8.1 Memory DSDs (mem1d_dsd)

A memory DSD describes a pattern of memory accesses:

// Method 1: base_address + extent (contiguous access)
var y_dsd = @get_dsd(mem1d_dsd, .{ .base_address = &y, .extent = M });

// Method 2: tensor_access expression (flexible, supports striding)
var b_dsd = @get_dsd(mem1d_dsd, .{ .tensor_access = |i|{M} -> b[i] });

// Strided access (every Nth element)
var A_dsd = @get_dsd(mem1d_dsd, .{ .tensor_access = |i|{M} -> A[i * N] });

// Diagonal access of a 2D array
const dsdA = @get_dsd(mem1d_dsd, .{ .tensor_access = |i|{size} -> A[i, i] });

// With wavelet_index_offset (uses wavelet index to offset access)
const dsd_A = @get_dsd(mem1d_dsd, .{
    .tensor_access = |i|{height} -> A[i, 0],
    .wavelet_index_offset = true
});

The tensor_access syntax |i|{BOUND} -> array[expr(i)] specifies:

  • i -- the induction variable
  • {BOUND} -- the number of iterations (loop bound)
  • array[expr(i)] -- an affine expression generating the address

8.2 Fabric DSDs

Fabric DSDs describe data flowing through the communication network:

// Fabric output DSD -- sends wavelets along a color
const out_dsd = @get_dsd(fabout_dsd, .{
    .fabric_color = send_color,
    .extent = M,
    .output_queue = send_color_oq
});

// Fabric input DSD -- receives wavelets from a color
const in_dsd = @get_dsd(fabin_dsd, .{
    .fabric_color = send_color,
    .extent = M,
    .input_queue = send_color_iq
});

// Control wavelet output DSD
const tx_ctrl_dsd = @get_dsd(fabout_dsd, .{
    .extent = 1,
    .fabric_color = tx_color,
    .control = true,          // marks as control wavelet
    .output_queue = tx_oq
});

8.3 DSD Manipulation

// Shift a DSD's base offset by N elements
A_dsd = @increment_dsd_offset(A_dsd, 1, f32);

9. DSD Operations (Builtins)

DSD operations are hardware-accelerated bulk operations that iterate over DSDs:

9.1 Arithmetic Operations

Builtin Description
@fadds(dest, src1, src2) Element-wise f32 addition: dest = src1 + src2
@fmacs(dest, src1, src2, scalar) Multiply-accumulate: dest = src1 + src2 * scalar
@fmovs(dest, src) Copy/move elements
@fnegs(dest, src) Element-wise negation
@add16(dest, src1, value) 16-bit integer addition
@mov32(dest, value) Move a 32-bit value

9.2 Async Options

DSD operations support an options struct for asynchronous execution:

@fmovs(out_dsd, y_dsd, .{
    .async = true,              // Run asynchronously
    .activate = exit_task_id,   // Activate task when done
    .ut_id = send_color_ut,     // Explicit microthread ID (WSE-3)
    .unblock = process_task     // Unblock a blocked task when done
});

9.3 The @map Builtin

@map provides customizable DSD operations using user-defined callback functions:

// Apply sqrt to each element of a DSD
@map(math_lib.sqrt_f32, input_dsd, output_dsd);

// Custom transformation with mixed scalar and DSD arguments
@map(transformation, dsdA, 2.0, 6.0, dsd_weight, dsdA);

// Reduction (sum all elements)
fn reduction(value: i32, sum: *i32) i32 {
    return sum.* + value;
}
@map(reduction, dsdB, &sum[0], &sum[0]);

@map eliminates explicit loops by leveraging DSD descriptions as implicit loop structures, enabling hardware-optimized iteration.


10. Tasks and the Execution Model

CSL uses a task-based execution model.
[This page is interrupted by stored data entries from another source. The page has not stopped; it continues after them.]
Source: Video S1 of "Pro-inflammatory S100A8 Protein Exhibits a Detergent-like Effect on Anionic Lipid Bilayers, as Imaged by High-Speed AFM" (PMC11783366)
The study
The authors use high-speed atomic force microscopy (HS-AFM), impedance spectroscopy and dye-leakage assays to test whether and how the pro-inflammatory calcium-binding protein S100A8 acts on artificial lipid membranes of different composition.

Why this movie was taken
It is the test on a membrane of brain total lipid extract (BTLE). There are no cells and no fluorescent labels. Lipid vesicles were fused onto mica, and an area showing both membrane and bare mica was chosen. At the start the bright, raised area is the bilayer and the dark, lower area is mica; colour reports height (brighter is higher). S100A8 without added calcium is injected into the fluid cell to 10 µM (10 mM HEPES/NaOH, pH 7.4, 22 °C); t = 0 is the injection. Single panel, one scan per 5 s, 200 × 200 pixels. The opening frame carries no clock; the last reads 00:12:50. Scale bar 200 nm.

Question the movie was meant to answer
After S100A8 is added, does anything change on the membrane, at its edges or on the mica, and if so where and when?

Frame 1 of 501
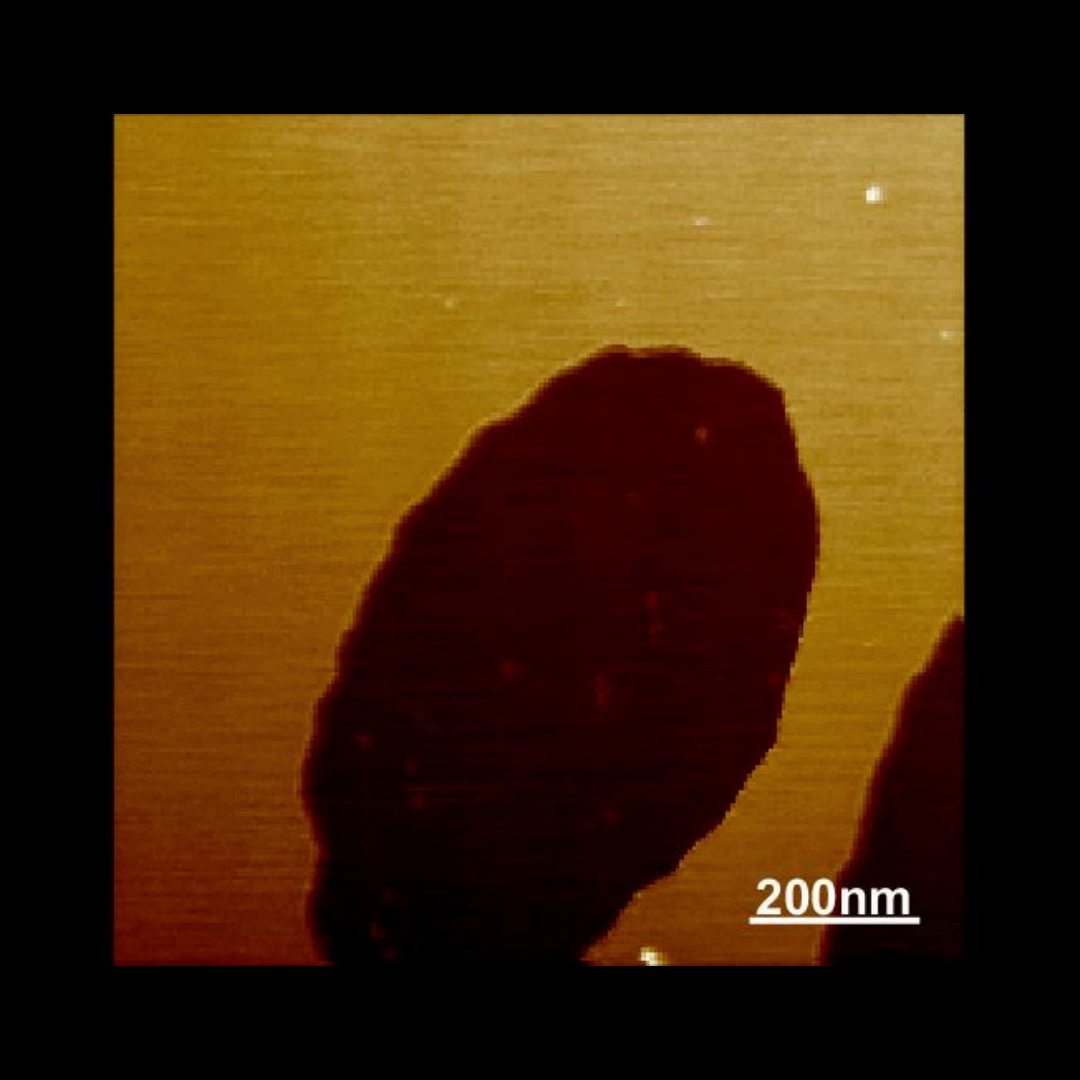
The system is a single lipid bilayer, formed when vesicles of brain lipid fused and spread on mica. Brain total extract is a mixture that includes zwitterionic and negatively charged phospholipids, so a protein could bind its headgroups, insert into it or disrupt it. Where the sheet ends, lipids probably curve over to shield their tails from water. This costs energy (line tension) and makes edges a likely weak point for attack. S100A8 is a small EF-hand protein, abundant in neutrophils, that acts as an alarm signal when released. Here it is added without extra calcium, so the test is whether it acts on lipid alone, with no receptors or cell machinery.

The membrane now looks intact and fluid-like. It is continuous and nearly featureless, with no pores or separate height domains; its gradual height gradient also runs across the mica, so it is probably scan tilt. Smoothly curved edges bound a defect roughly 600 nm wide and part of a second, leaving a bilayer bridge under about 200 nm across between them. A few tall particles on the bilayer may be unfused vesicles or aggregates, and the faint specks on the mica may be residual lipid or adsorbed molecules. With no clock shown, I take this as the baseline, with no clear sign of protein action.

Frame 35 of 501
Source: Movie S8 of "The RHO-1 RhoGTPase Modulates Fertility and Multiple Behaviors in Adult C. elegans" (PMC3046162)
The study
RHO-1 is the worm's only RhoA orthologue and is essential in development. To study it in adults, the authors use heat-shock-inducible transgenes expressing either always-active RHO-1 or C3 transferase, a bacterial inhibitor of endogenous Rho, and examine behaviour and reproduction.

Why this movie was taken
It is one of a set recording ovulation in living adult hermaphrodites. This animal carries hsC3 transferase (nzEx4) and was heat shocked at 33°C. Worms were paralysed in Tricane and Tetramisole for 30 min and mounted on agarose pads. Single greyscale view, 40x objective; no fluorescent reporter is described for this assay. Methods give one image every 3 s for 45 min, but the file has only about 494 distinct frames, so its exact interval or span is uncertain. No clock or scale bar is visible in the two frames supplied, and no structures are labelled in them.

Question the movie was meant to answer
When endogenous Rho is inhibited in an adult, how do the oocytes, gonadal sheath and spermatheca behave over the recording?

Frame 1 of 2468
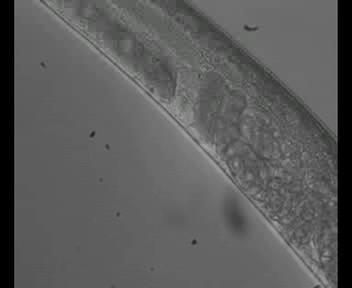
The proximal gonad of a hermaphrodite is a production line. Oocytes queue in single file inside a tube of contractile myoepithelial sheath cells, next to the spermatheca, a folding sac that stores sperm and opens into the uterus. In wild-type worms, sperm-derived major sperm protein triggers maturation of the oldest oocyte. The sheath then contracts harder and faster, the distal spermatheca dilates, and the oocyte is pulled in, fertilised and passed to the uterus. Rho, through Rho kinase and formins, promotes actomyosin contraction; in other work, the spermatheca needs it to expel the egg. C3 transferase inactivates endogenous RHO-1, so this movie tests whether that contractile cycle still runs.

In this still, the animal's midbody holds a dense, elongated mass that ends abruptly at a clearer zone, probably the proximal gonad or gut beside somatic reproductive tissue. Beyond the clear zone lie smooth, rounded profiles, possibly oocytes or an egg near the spermatheca, and then a crowded granular region with many small rounded outlines, perhaps embryos in the uterus. Without labels, I can't fix the spermatheca's position or tell whether the crowding is abnormal. No oocyte is clearly caught crossing a constriction, and contraction can only be judged from later frames.

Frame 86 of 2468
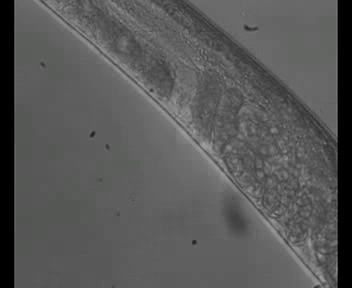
The oocyte queue isn't advancing; it slides slightly the other way, together with everything around it. The elongated mass contains a pale, round, nucleus-like spot, which favours proximal oocytes over gut, although intestinal nuclei can look similar. This mass, the clear zone beyond it (probably the spermatheca), the intestine alongside and the crowded region all retreat from the uterine side by a quarter to a third of that nucleus's width. Because the gut moves as far as the gonad, the animal is probably shifting or shortening lengthwise, not pulling on its oocytes. No oocyte enters the clear zone, and nothing suggests a strong sheath contraction. That fits weakened actomyosin contraction after Rho inhibition, but also the ordinary pause between ovulations.

Beyond the clear zone, the two smooth profiles keep their order and the border between them becomes easier to see, perhaps two eggs or oocytes pressed together. In the crowded region, small cell-like outlines become clearer as they ride along with the shared shift. They are probably embryonic cells, possibly in embryos retained in the uterus. A sharpening picture also brings new outlines into view, so I wouldn't call it division or uterine contraction.

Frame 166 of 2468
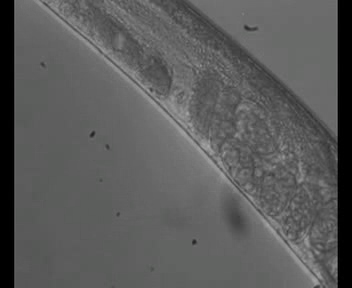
The queue still hasn't advanced, but its oldest member is now easier to recognise. The end of the dark mass resolves into a separate, rounded cell, probably the -1 oocyte. The pale nucleus noted earlier seems to belong to the cell behind it, which strengthens the case for oocytes over gut. No nucleus is clear in the end cell. Maturing oocytes round up and lose their nuclear envelope before ovulation, so it could be maturing, but a nucleus outside the focal plane and a sharper outline would look the same.

The oocyte's leading edge stays outside the clear zone, which neither dilates nor engulfs it. Small granular spots there could be spermathecal cells or sperm. The sheath makes no obvious squeeze, although brief basal contractions could fall between the sampled frames.

Beyond it, the two smooth profiles keep their order, and the embryo-like clusters become better outlined without being carried along. The small shared shifts look more like body or focus drift than transport.

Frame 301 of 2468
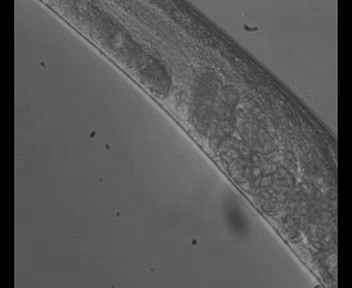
The ovulation cycle still isn't moving oocytes forward. The probable -1 oocyte holds its leading edge against the clear zone, and the cell behind it keeps its visible nucleus, so neither has been pushed along or pulled in. The indentation between them deepens slightly at times, but without the sustained squeeze or spermathecal dilation that would mark ovulation. Rho inhibition could be leaving the sheath and spermatheca too weak, but an immature oocyte or the anaesthetic could also keep the system quiet.

Beyond the clear zone, the smaller smooth profile first rounds into a knob, then its lower border with the larger one fades, leaving a notched outline. I earlier suggested two eggs or oocytes, but they could instead be lobes or cells of one early embryo. A focus change could produce part of this, so I wouldn't call it division or fusion. The probable embryos shift their internal cell outlines while staying in place, suggesting local cell rearrangement rather than uterine transport.

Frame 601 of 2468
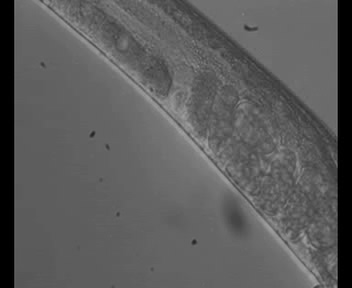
The ovulation cycle remains stalled at the spermatheca's entrance, although the oocytes are not entirely still. The nucleus of the second cell shifts slightly toward the probable -1 oocyte, early in the interval, and then holds, while the leading edge barely advances. By the end that edge is blunter and more angular, and the notch between the two cells is shallower. Weak sheath tension or crowding from behind could press the oocyte against a closed spermatheca, but a focus change could also contribute. The clear zone neither dilates nor engulfs it, so this isn't ovulation. Lost Rho-driven contractility fits, but so does anaesthesia or an oocyte not yet ready.

Beyond it, the smaller smooth profile is again rounded and bordered, so the fading I described earlier was probably focus rather than fusion. In the probable embryos, cell outlines become finer and pale gaps mark their edges. Continued cleavage or rearrangement may contribute, but no individual division is traceable, and the embryos stay in place.

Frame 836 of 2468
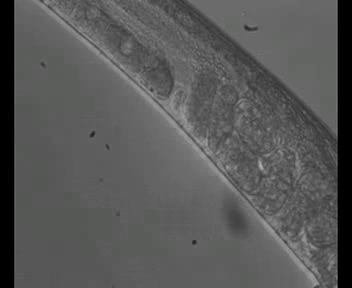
Ovulation still hasn't begun, although the oocytes behind the entrance move a little. The second oocyte's nucleus creeps toward the probable -1 oocyte, mostly late in the interval, while the leading edge barely advances and goes from angular to smoothly rounded. A second pale nucleus becomes clear farther back, strengthening the reading of a single-file oocyte queue. The sheath may be pressing weakly on the queue, or the cells may simply be settling; rounding could also mark maturation, but a focal shift could mimic it. The clear zone stays closed. Impaired Rho-driven contraction remains plausible, though anaesthesia or an immature oocyte would also fit.

In the uterus, the crowded cells resolve into several closely packed, oval embryos, with curved boundaries and a bright gap between neighbours. These outlines appear together around mid-interval and then hold, so focus probably revealed them. The embryos show no net transport toward the vulva, but this stretch alone can't show whether they are abnormally retained.

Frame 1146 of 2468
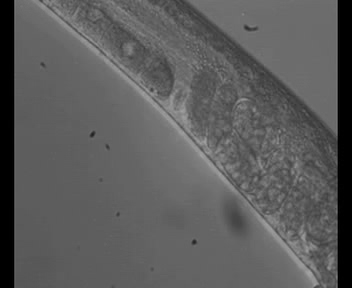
Ovulation remains stalled: the probable -1 oocyte keeps its rounded leading edge against the closed clear zone, and nothing enters it. The second oocyte's nucleus sits only slightly closer to the end cell, with its outline less crisp by the end. That fits slow settling or weak pressure from the sheath, without the strong squeeze that normally drives an oocyte forward. The continued quiet is consistent with lost Rho-driven contractility, but anaesthesia or absent maturation signals could still explain it.

In the uterus, the embryos stay in their places while the bright gap between neighbours shrinks gradually and a long, straight border sharpens beside it. The embryos may be settling more tightly against one another, their shells flattening where they touch, though a slow focal drift could also hide the gap. Their internal cell outlines keep changing, so development may be continuing, but I can't follow a single division. The embryos aren't moved toward the vulva, so uterine transport is also quiet.

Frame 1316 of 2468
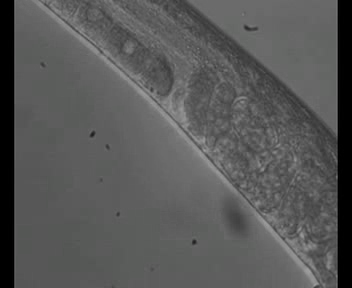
Ovulation stays stalled, and the main shift runs the wrong way for egg transport. The nucleus behind the probable -1 oocyte edges toward it, then falls back to where it began, and the oocyte's leading edge retreats a fraction. Beyond it, the clear zone, the larger smooth profile and the uterine embryos slide back by about a fifth of a nuclear width, and the intestine beside them slides equally far. The gap between oocyte and profile therefore narrows slightly because the oocyte's edge lags behind a movement of the whole midbody. Lengthwise shortening or slipping of the animal explains this better than embryos crowding a slack spermatheca. Weak Rho-driven contractility would fit the continued quiet, but the shift itself doesn't report it.

The small oval structure inside the clear zone becomes harder to see, probably through focus. The smaller profile gains a clearer, rounded outline, supporting a separate cell or egg. In the uterus, the long border between embryos fades to a short segment, so focus probably contributed to its earlier sharpening. Internal cell outlines keep changing, consistent with continued development, but no embryo moves toward the vulva.

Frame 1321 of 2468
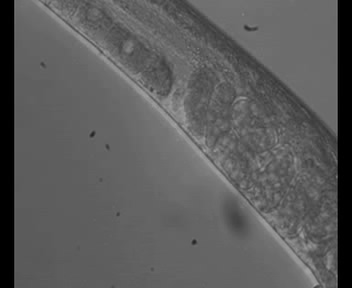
The system didn't visibly change: across what is probably a single image step of a few seconds, oocyte, spermatheca and embryos all keep their places. Fine detail sharpens everywhere at once, which a focus change explains better than any tissue acting. The probable -1 oocyte is more clearly set off from the cell behind it, but its leading edge hasn't advanced, and the second nucleus stays put. The sheath makes no visible squeeze, and the clear zone doesn't open.

The small oval structure inside that zone is easier to see again, so its earlier fading was probably focus. The larger smooth profile still sits close to it, without shifting further. In the uterus, the curved borders where embryos abut become crisper without moving, supporting tightly packed embryos in place. This step adds no evidence on Rho-driven contractility.

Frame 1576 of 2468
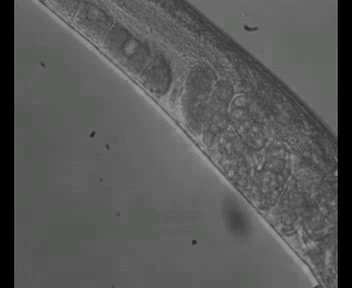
Ovulation remains stalled, while the midbody slides back past the oocyte queue. About two-thirds of the way through, the intestine, the spermatheca, the larger smooth profile, the uterine embryos and the leading edge of the probable -1 oocyte all step away from the vulva together, within about 50 frames, and then hold. The nucleus of the second oocyte doesn't follow; it even edges forward late in the interval, so the end oocyte looks shorter along the gonad. Because the gut takes the same step, the animal's body probably shortened or slipped, pressing the end oocyte from its spermathecal side. A sheath squeeze would have driven its leading edge the other way. Borders between successive oocytes become easier to see, strengthening the single-file reading, though focus probably helps. The clear zone now shows narrow, elongated internal outlines, consistent with the folded walls of an empty, closed spermatheca.

In the uterus, the embryo beside the smaller smooth profile gradually reveals several pale, round spots, probably nuclei, supporting a multicellular embryo. Development may be continuing, but a moving focal plane could expose these nuclei without division. The long border between neighbouring embryos returns early and persists, so its earlier fading was probably focus. No embryo moves toward the vulva.

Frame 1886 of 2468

The CE on each PE executes tasks, which are triggered by various events.

10.1 Local Tasks

Local tasks are explicitly activated by ID, used for control flow and sequencing:

const exit_task_id: local_task_id = @get_local_task_id(9);

task exit_task() void {
    sys_mod.unblock_cmd_stream();
}

comptime {
    @bind_local_task(exit_task, exit_task_id);
}

// Activate programmatically
@activate(exit_task_id);

10.2 Wavelet-Triggered Tasks (Data Tasks)

Data tasks are activated automatically when a wavelet of the associated color arrives. The wavelet payload is passed as the task argument:

// On WSE-2, data tasks bind to colors; on WSE-3, to input queues
const recv_x_task_id: data_task_id =
    if      (@is_arch("wse2")) @get_data_task_id(x_color)
    else if (@is_arch("wse3")) @get_data_task_id(x_color_iq);

// Single f32 payload
task recv_x(x_val: f32) void {
    @fmacs(y_dsd, y_dsd, A_dsd, x_val);
}

// Sparse tensor: upper 16 bits = index, lower 16 bits = data
task main_task(data: f16, idx: u16) void {
    result[idx] = data;
}

comptime {
    @bind_data_task(recv_x, recv_x_task_id);
}

10.3 Control Tasks (Sentinels)

Control tasks are activated by control wavelets. They use non-routable task IDs and are often used as sentinels to signal the end of a data stream:

param sentinel: u16;

const send_result_task_id: control_task_id = @get_control_task_id(sentinel);

task send_result() void {
    @fmovs(out_dsd, result_dsd, .{ .async = true });
}

comptime {
    @bind_control_task(send_result, send_result_task_id);
}

10.4 Task Blocking

Tasks can be blocked and unblocked to prevent re-entrant execution during async operations:

task process_task(element: f32) void {
    @block(process_task_id);            // Prevent re-entry
    elem[0] = element * element * element;
    @fmovs(out_dsd, elem_dsd, .{
        .async = true,
        .unblock = process_task         // Unblock when done
    });
}

11. Communication: Colors, Routes, and the Fabric

11.1 Colors

A color is a communication channel identifier. Wavelets (data packets) travel through the 2D fabric tagged with a color. Each PE's router inspects the color to determine forwarding behavior.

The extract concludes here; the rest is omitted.